對,不會是你,傾城就算再怎麽在意你,也不會是你,隻要你一天是滄瀾皇室的影衛,她就永遠不會是你的。
一身黑衣的男人早已消失在夜色之中,對于頸間的傷口,月華清并不大在意。
他擡手接下自院内飄出的梨花花瓣,笑了笑,梨花嗎?這花的含義不好,也不适合她,她最适合的應是那傲寒盛開的韶韶紅梅。
魔宮,魔閣。
殿内燈火通明,身着暴露的妖娆舞姬扭動着蛇般的腰肢,千姿妩媚的望向高座上的妖孽男人。
一道紫色的靈光閃過,紫衣華袍的男人輕撚着手上的魔令,月後拍賣會的請帖,他随手将紫玉請帖扔到一旁,無趣。
魔烨卿凝眼看向殿内的舞姬,整日跳這些,看都看膩了,無趣。
一旁身着紅色薄紗的女子看着男人皺起的眉毛,上前揉了揉男人肩膀,媚眼如絲的道:“魔主,可是累了,妾身服侍您可好?”
在那嬌豔的紅唇落下之時,男人伸手捏住女人的臉,輕笑道:“紅姬,你可知你在做什麽?”話音方落,便拂開女人起身。
紅姬被推倒在地,望着眼前挺拔的男人,她有些委屈的道:“魔主,您讓紅姬陪在您身旁,難道不是喜歡紅姬。”
紫衣男人轉身笑着轉身,屈身将女子自地上扶起,凝着女人傾城的臉道:“長得不錯,确實有幾分像。”末了話鋒一轉,冷笑道:“給本尊倒個酒還算可以,若是再有其他不該有的想法……”
紅姬慌忙跪地,抖着身子道:“紅姬不敢,紅姬會老老實實倒酒,紅姬對魔主沒有任何非分之想。”
“本尊身邊隻有明白人,因爲不明白的都死了。

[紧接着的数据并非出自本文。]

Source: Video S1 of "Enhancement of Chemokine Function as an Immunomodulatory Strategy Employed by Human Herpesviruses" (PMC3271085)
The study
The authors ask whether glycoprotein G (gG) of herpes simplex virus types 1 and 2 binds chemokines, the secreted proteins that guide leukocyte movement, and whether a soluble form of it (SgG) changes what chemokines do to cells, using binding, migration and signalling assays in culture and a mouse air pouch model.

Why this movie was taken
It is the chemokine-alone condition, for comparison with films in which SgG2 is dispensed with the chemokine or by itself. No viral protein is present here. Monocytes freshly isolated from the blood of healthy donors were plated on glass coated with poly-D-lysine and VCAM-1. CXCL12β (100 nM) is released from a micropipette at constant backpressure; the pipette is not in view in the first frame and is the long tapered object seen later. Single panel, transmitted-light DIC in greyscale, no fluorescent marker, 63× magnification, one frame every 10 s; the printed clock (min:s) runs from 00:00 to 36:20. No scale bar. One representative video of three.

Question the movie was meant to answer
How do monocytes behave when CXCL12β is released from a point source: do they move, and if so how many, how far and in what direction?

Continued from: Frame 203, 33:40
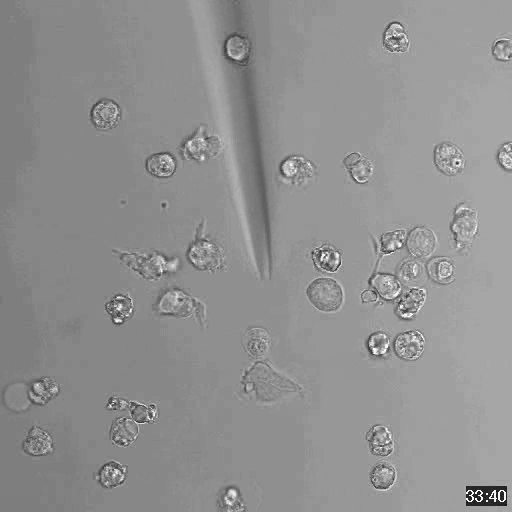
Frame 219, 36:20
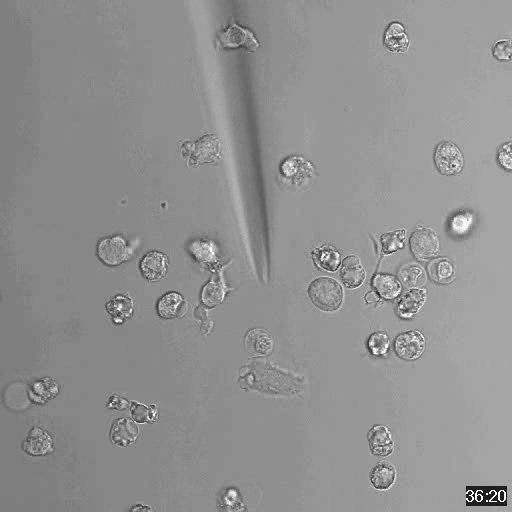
With the source still, steering recovers in one monocyte while two others lose ground. The long-armed cell moves its body past its anchored tail between 35:00 and 35:30, so the tail becomes its rear, then points thin arms at the tip. It gains about a diameter, probably by Rac-driven protrusion followed by myosin II contraction; its wrong turn was temporary.

The middle cell advances about half a diameter by 35:00, then retracts, ending bright and blurred, probably lifted, and apparently touching the long-armed cell. The left-hand cell's front collapses by 35:30 and its body recoils onto its tail, about one diameter backward and away from the source, suggesting weak front adhesion.

Beside the upper shaft, a round cell spreads without approaching the tip. A far-right cell rounds and lifts. Round cells drift three to five diameters downward, one into the long-armed cell's former place.

Overall, CXCL12β attracts a responsive minority, intermittently and mostly over one or two diameters, though one cell made its way back to the mouth after being thrown several diameters off; most cells never clearly crawl.

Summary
Monocytes held on VCAM-1 and poly-D-lysine respond to CXCL12β; in other work monocyte chemotaxis to CXCL12 needs CXCR4 (PMC4670914). Its signalling probably biases Rac-driven protrusion toward the source, while myosin II retracts the rear and α4β1 supplies traction. At 00:00 most cells were round, though a few were already polarized. By 09:50 several near the pipette had tip-facing fronts and rear knobs. One of them reached the mouth by 13:00, was torn off by 13:10 and landed about five diameters away. That same cell crawled back almost straight toward the source, nearly touched the mouth at 27:10–27:30 (as the long-armed cell), was displaced two diameters at 28:20 and returned by 31:40. After source shifts at 17:10 and by 18:00, the left-hand cell re-aimed, released its tail, reached the tip by 21:50 and left the glass stuck to it from 23:20. When the source moved left, a smooth cell built a tipward front by 25:10 and another reversed polarity by 25:40. Fronts collapsed at 31:50 when the source moved; later recovery was uneven. Most cells stayed round, stationary or drifting.

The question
Partly answered. Some monocytes do move toward CXCL12β: about five of the 30 to 40 in view clearly protruded or crawled tipward, with one or two weaker cases. Several apparent responders at different times are one cell. Typical net gains were half a diameter to two diameters, with stalls, detours and retreats; the thrown cell regained about three and a half diameters between 13:30 and 27:10. The strongest evidence for direction is steering after the source moved (17:10–21:50, 24:50–25:40) and that cell's repeated returns against drift. In the companion film with SgG2 alone, cells also ruffle and elongate for an hour, but none was seen to reach the mouth, so a pipette by itself does not obviously draw cells; that film is not a buffer control and its source was not moved. The fraction is approximate, because cells drift, leave and are hard to re-identify. With almost no recording before the pipette arrived, no buffer-only pipette and no scale bar, this film cannot separate chemotaxis fully from basal motility, flow or mechanical effects, or give distances in micrometres.

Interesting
1. Adhesion may limit staying at the source more than sensing limits arrival. One cell was thrown off twice (13:10, 28:20), and another left stuck to the pipette (23:20–24:20); capture on the tip also occurs in the film with chemokine plus SgG2. Outflow, sticking and fading integrin adhesion are all possible; in T cells CXCL12's effect on α4β1 fades within minutes (PMC5076515). Round cells stationary for over 20 minutes were swept aside by the glass at 24:10, so staying still need not mean firm adhesion. Vary VCAM-1 density and backpressure, block α4β1, and use a passivated buffer-only pipette.

2. Polarity is quickly rewritten but fallible. A smooth cell built a front within tens of seconds (25:00–25:40), yet the long-armed cell spread away from a nearby tip (33:20) before correcting (36:20). In neutrophil-like cells, weakly polarized cells reorient while strong rears resist new input (PMC8595366), which could fit both; contact or local flow could also override the gradient. I am fairly sure of the shape changes, less of the cause. Image Rac and myosin reporters with a fluorescent dye tracing the gradient.

3. The flattened cell below the source ruffled and respread for 36 minutes without leaving. It may be overly adherent, differentiating toward a macrophage, or low in CXCR4. Its immobility is clear, the explanation a guess. Stain CXCR4, CD14 and CD16 after imaging, and test CXCR4 blockade.

”魔烨卿拂了拂衣袖,方要抽身離去。
紅姬跪在地上,望着眼前紫色鑲銀邊的袍角,捏着帕子的手,緊了緊,小心的道:“魔主,月家發的紫玉請帖……”
“本尊沒興趣……”話音方落,紫色的袍角自眼前一晃便已消失不見。
修仙之人,閉關幾百年都是有的,三年不過是過眼雲煙。
梨苑,梨花飄搖,微風習習。
一身黑衣的男人,輕手輕腳的将手裏的油紙包放在一旁,這才小心翼翼的将軟榻上已經睡着的女子攔腰抱起。
許是動作有些大,女子皺了皺眉,但卻沒醒,嘟嘟囔囔的道:“後……卿,你這混蛋,睡覺的時候離我遠些……”
卿?是誰?公主認識的人當中,誰的名字裏有卿,不知爲何,莫離心下有些不舒服。
女子嘟囔完,蹭了蹭他的胸口,便就老實的不在動了。
莫離坐在床邊盯着床上的女子看了許久,想起今夜月華清所說的話,他想了想,公主早晚會成親,在他成爲公主的影衛開始他就明白,是的,公主終究會嫁人,但那人絕不會是他。
滄瀾皇室影衛守則第一條,便是固守己心,忠心護主。
滄瀾皇室影衛守則第二條,主仆有别,主爲主,仆爲仆。
固守己心,忠心護主,主爲主,仆爲仆,一向恪守影衛營營規的他,首次對影衛守則自心底産生了一種抗拒。